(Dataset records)
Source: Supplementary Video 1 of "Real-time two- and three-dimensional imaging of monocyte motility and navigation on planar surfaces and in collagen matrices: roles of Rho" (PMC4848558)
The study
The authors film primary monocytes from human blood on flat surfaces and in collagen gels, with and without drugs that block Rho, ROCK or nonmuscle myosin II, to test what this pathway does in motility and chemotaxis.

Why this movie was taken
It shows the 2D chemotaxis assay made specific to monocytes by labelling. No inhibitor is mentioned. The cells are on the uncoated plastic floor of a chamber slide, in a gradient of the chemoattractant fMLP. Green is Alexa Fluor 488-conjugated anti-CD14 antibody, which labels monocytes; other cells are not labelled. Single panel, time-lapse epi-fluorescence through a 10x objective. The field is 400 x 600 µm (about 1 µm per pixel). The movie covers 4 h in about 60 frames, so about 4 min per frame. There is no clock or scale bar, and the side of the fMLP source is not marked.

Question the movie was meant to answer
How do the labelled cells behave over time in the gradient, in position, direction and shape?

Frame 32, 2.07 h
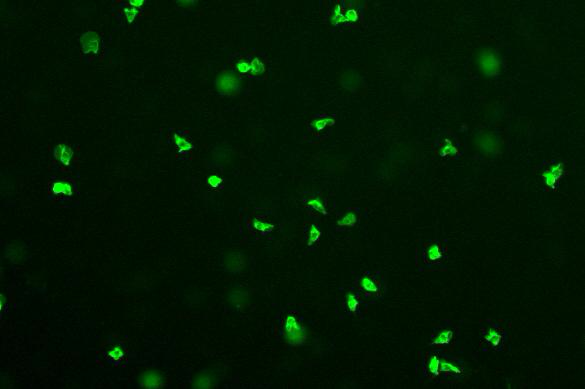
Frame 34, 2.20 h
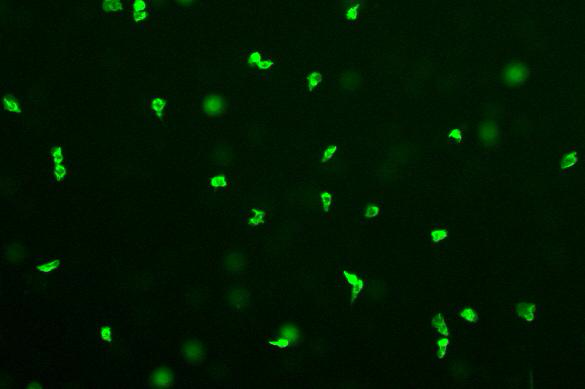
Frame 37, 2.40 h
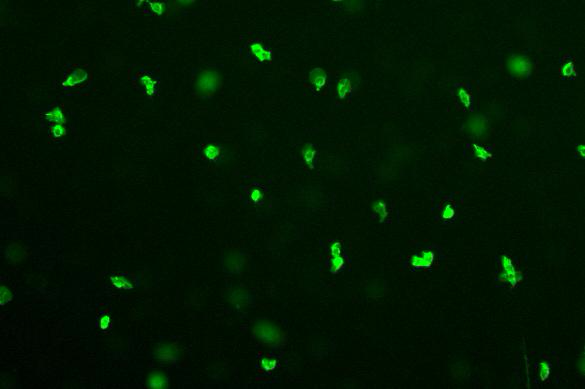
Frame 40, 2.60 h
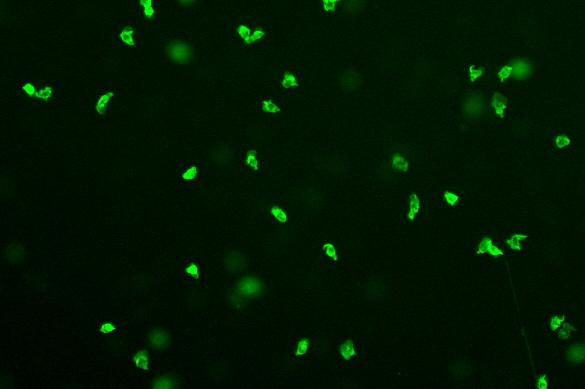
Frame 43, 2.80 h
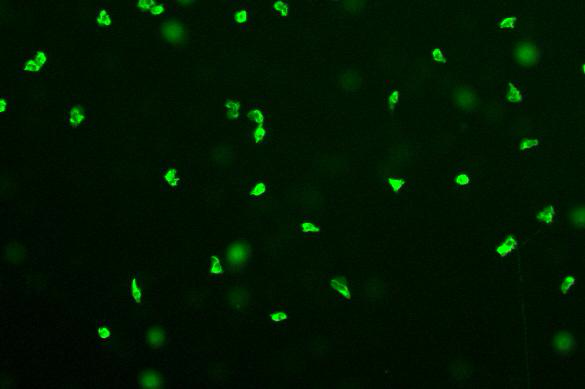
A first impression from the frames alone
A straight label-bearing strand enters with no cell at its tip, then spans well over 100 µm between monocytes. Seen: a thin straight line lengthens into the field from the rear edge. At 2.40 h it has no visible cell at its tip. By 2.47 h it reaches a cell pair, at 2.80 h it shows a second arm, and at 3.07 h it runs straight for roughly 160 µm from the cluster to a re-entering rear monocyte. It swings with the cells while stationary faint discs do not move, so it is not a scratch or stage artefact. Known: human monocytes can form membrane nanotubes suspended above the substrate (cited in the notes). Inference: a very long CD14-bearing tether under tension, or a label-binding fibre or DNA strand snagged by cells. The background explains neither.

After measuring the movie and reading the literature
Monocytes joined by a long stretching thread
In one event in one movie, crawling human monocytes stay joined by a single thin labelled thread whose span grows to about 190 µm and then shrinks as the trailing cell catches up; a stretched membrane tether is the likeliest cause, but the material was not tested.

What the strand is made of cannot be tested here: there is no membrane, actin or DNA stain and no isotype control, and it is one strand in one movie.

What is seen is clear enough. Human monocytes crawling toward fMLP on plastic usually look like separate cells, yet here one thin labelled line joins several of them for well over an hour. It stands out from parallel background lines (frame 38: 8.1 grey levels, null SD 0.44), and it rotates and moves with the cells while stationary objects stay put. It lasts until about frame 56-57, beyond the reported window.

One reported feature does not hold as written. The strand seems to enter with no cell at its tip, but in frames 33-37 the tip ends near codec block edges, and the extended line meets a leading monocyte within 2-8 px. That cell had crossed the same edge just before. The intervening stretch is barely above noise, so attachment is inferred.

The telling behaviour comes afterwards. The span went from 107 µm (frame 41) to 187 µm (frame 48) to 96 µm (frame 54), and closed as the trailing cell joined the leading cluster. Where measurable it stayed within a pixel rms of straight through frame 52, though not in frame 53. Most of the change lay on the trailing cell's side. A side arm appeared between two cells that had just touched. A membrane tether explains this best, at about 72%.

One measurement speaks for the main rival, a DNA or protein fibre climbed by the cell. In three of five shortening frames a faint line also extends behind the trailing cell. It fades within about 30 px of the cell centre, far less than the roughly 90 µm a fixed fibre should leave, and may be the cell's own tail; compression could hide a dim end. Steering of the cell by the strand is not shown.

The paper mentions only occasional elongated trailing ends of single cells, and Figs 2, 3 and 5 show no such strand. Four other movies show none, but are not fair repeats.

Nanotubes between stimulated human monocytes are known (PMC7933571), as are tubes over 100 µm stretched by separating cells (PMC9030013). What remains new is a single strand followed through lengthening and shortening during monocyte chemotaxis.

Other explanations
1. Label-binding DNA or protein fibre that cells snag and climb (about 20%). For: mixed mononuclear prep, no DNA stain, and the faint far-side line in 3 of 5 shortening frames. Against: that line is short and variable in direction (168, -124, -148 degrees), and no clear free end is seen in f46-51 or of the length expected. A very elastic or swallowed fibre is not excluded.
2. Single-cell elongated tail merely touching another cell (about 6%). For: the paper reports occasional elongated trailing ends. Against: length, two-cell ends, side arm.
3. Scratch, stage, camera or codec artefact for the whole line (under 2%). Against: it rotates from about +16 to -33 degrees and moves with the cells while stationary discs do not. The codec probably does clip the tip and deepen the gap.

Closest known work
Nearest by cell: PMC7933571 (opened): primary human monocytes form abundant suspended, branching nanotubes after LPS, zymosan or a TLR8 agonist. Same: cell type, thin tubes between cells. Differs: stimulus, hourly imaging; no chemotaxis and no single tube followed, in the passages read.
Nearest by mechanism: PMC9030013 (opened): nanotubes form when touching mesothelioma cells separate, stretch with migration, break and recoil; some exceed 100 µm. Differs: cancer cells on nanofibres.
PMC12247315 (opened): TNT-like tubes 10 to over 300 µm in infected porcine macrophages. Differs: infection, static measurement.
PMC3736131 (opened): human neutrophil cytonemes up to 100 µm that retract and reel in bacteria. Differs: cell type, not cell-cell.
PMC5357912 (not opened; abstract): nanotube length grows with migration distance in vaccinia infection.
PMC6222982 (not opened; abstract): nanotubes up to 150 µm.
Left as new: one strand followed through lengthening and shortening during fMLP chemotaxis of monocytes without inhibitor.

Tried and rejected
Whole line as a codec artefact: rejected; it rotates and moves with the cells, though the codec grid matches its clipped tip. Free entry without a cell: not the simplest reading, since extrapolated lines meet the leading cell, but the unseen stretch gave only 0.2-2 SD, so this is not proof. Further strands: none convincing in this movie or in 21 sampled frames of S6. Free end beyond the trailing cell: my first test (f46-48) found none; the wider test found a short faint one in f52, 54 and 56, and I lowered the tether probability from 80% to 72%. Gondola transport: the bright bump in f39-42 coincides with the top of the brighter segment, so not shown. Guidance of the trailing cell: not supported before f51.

▸ Work task:
Say how many lines above hold "time", and nothing else.

▸ The completed task:
3